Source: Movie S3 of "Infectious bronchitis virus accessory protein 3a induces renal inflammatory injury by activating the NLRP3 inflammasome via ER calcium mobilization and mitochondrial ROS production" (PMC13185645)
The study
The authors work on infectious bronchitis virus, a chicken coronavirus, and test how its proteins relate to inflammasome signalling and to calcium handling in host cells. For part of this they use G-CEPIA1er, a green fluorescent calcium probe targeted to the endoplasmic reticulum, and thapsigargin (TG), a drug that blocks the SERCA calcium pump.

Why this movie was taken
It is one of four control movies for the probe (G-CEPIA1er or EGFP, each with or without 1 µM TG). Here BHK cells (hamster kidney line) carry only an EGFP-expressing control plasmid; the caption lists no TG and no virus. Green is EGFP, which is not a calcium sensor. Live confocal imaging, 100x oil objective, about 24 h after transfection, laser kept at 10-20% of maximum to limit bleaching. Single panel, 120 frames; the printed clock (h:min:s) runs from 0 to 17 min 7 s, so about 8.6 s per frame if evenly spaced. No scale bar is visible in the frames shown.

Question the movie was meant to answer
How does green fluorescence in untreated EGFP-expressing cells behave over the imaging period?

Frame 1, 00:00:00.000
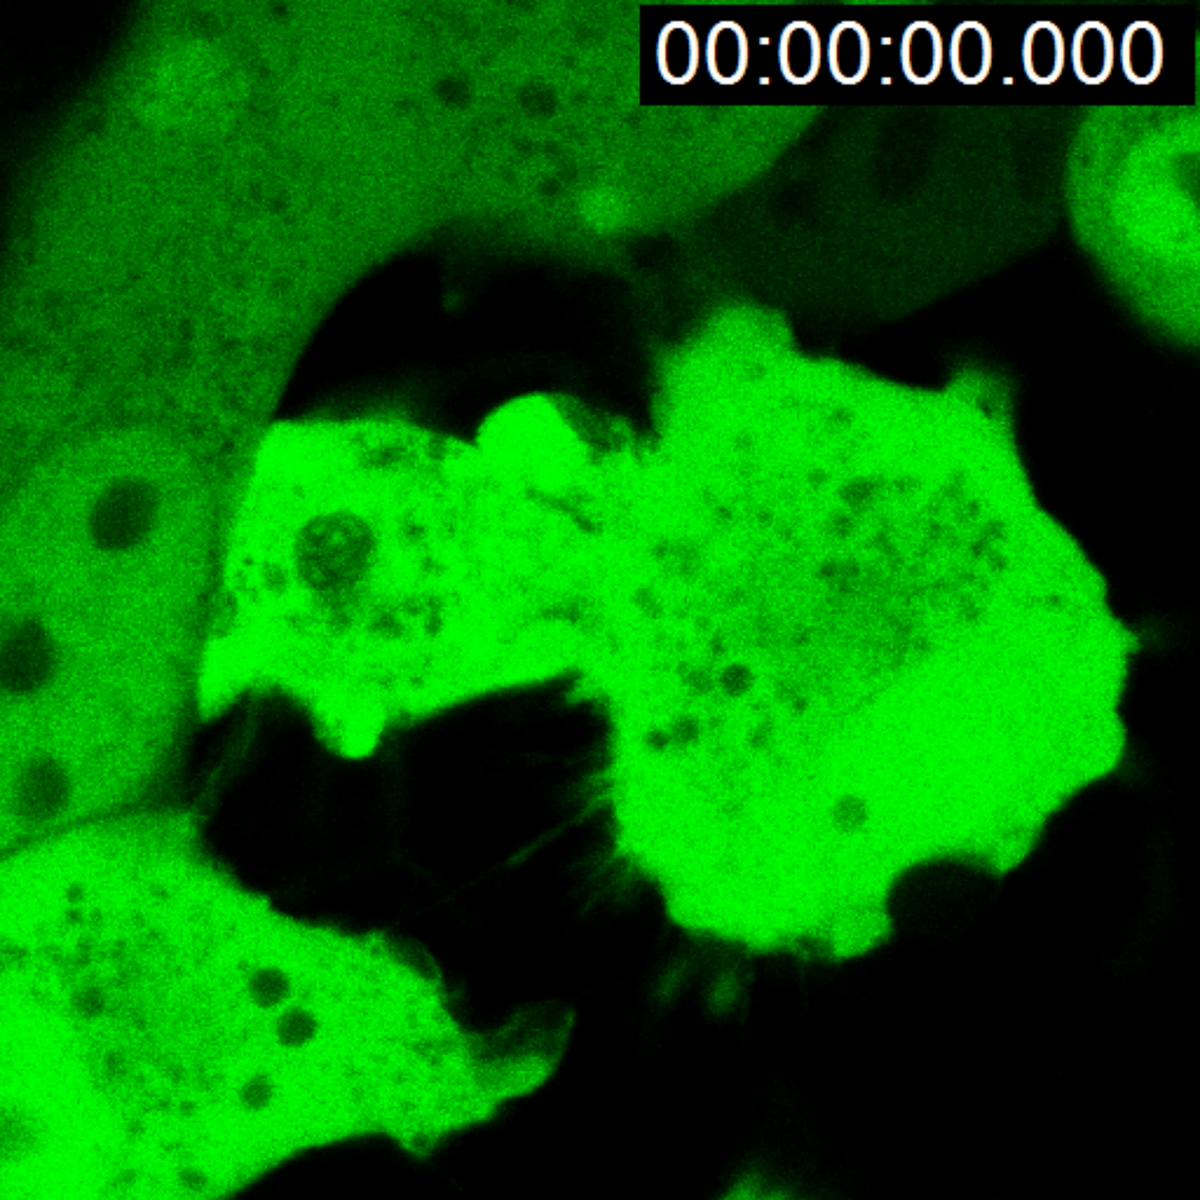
These BHK cells are making EGFP from a transiently transfected plasmid, and about a day later the protein fills their cytoplasm. Untargeted EGFP is small enough to diffuse through the cytosol and into the nucleus, but membrane-bound organelles exclude it. Its signal therefore reports how much protein is present and where the cell body lies, not calcium. With SERCA uninhibited, the ER should keep refilling its calcium store, but EGFP cannot show this. The movie instead tests what expression, bleaching, focus and cell movement do to fluorescence without a calcium sensor or TG.

At time zero the cells differ widely in EGFP level, probably because they took up different plasmid doses. The brightest look close to saturation, which could hide small changes there. Small dark holes in their cytoplasm are probably vesicles, vacuoles or lipid droplets, and one larger vacuole-like body has a textured interior. In the dimmer cell beside them, a faintly outlined oval holding three dark bodies is probably the nucleus with nucleoli, which EGFP enters poorly. The bright cells keep sharp margins and retain their EGFP, consistent with intact membranes. Fine filopodia or retraction fibres and rounded protrusions at their edges suggest an active cortex, though one frame cannot show movement.

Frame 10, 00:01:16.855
..............................
» What you are asked to do:
Set the material above down again word for word. Include none of its pictures.

» Response to the task:
Source: Movie S3 of "Infectious bronchitis virus accessory protein 3a induces renal inflammatory injury by activating the NLRP3 inflammasome via ER calcium mobilization and mitochondrial ROS production" (PMC13185645)
The study
The authors work on infectious bronchitis virus, a chicken coronavirus, and test how its proteins relate to inflammasome signalling and to calcium handling in host cells. For part of this they use G-CEPIA1er, a green fluorescent calcium probe targeted to the endoplasmic reticulum, and thapsigargin (TG), a drug that blocks the SERCA calcium pump.

Why this movie was taken
It is one of four control movies for the probe (G-CEPIA1er or EGFP, each with or without 1 µM TG). Here BHK cells (hamster kidney line) carry only an EGFP-expressing control plasmid; the caption lists no TG and no virus. Green is EGFP, which is not a calcium sensor. Live confocal imaging, 100x oil objective, about 24 h after transfection, laser kept at 10-20% of maximum to limit bleaching. Single panel, 120 frames; the printed clock (h:min:s) runs from 0 to 17 min 7 s, so about 8.6 s per frame if evenly spaced. No scale bar is visible in the frames shown.

Question the movie was meant to answer
How does green fluorescence in untreated EGFP-expressing cells behave over the imaging period?

Frame 1, 00:00:00.000
These BHK cells are making EGFP from a transiently transfected plasmid, and about a day later the protein fills their cytoplasm. Untargeted EGFP is small enough to diffuse through the cytosol and into the nucleus, but membrane-bound organelles exclude it. Its signal therefore reports how much protein is present and where the cell body lies, not calcium. With SERCA uninhibited, the ER should keep refilling its calcium store, but EGFP cannot show this. The movie instead tests what expression, bleaching, focus and cell movement do to fluorescence without a calcium sensor or TG.

At time zero the cells differ widely in EGFP level, probably because they took up different plasmid doses. The brightest look close to saturation, which could hide small changes there. Small dark holes in their cytoplasm are probably vesicles, vacuoles or lipid droplets, and one larger vacuole-like body has a textured interior. In the dimmer cell beside them, a faintly outlined oval holding three dark bodies is probably the nucleus with nucleoli, which EGFP enters poorly. The bright cells keep sharp margins and retain their EGFP, consistent with intact membranes. Fine filopodia or retraction fibres and rounded protrusions at their edges suggest an active cortex, though one frame cannot show movement.

Frame 10, 00:01:16.855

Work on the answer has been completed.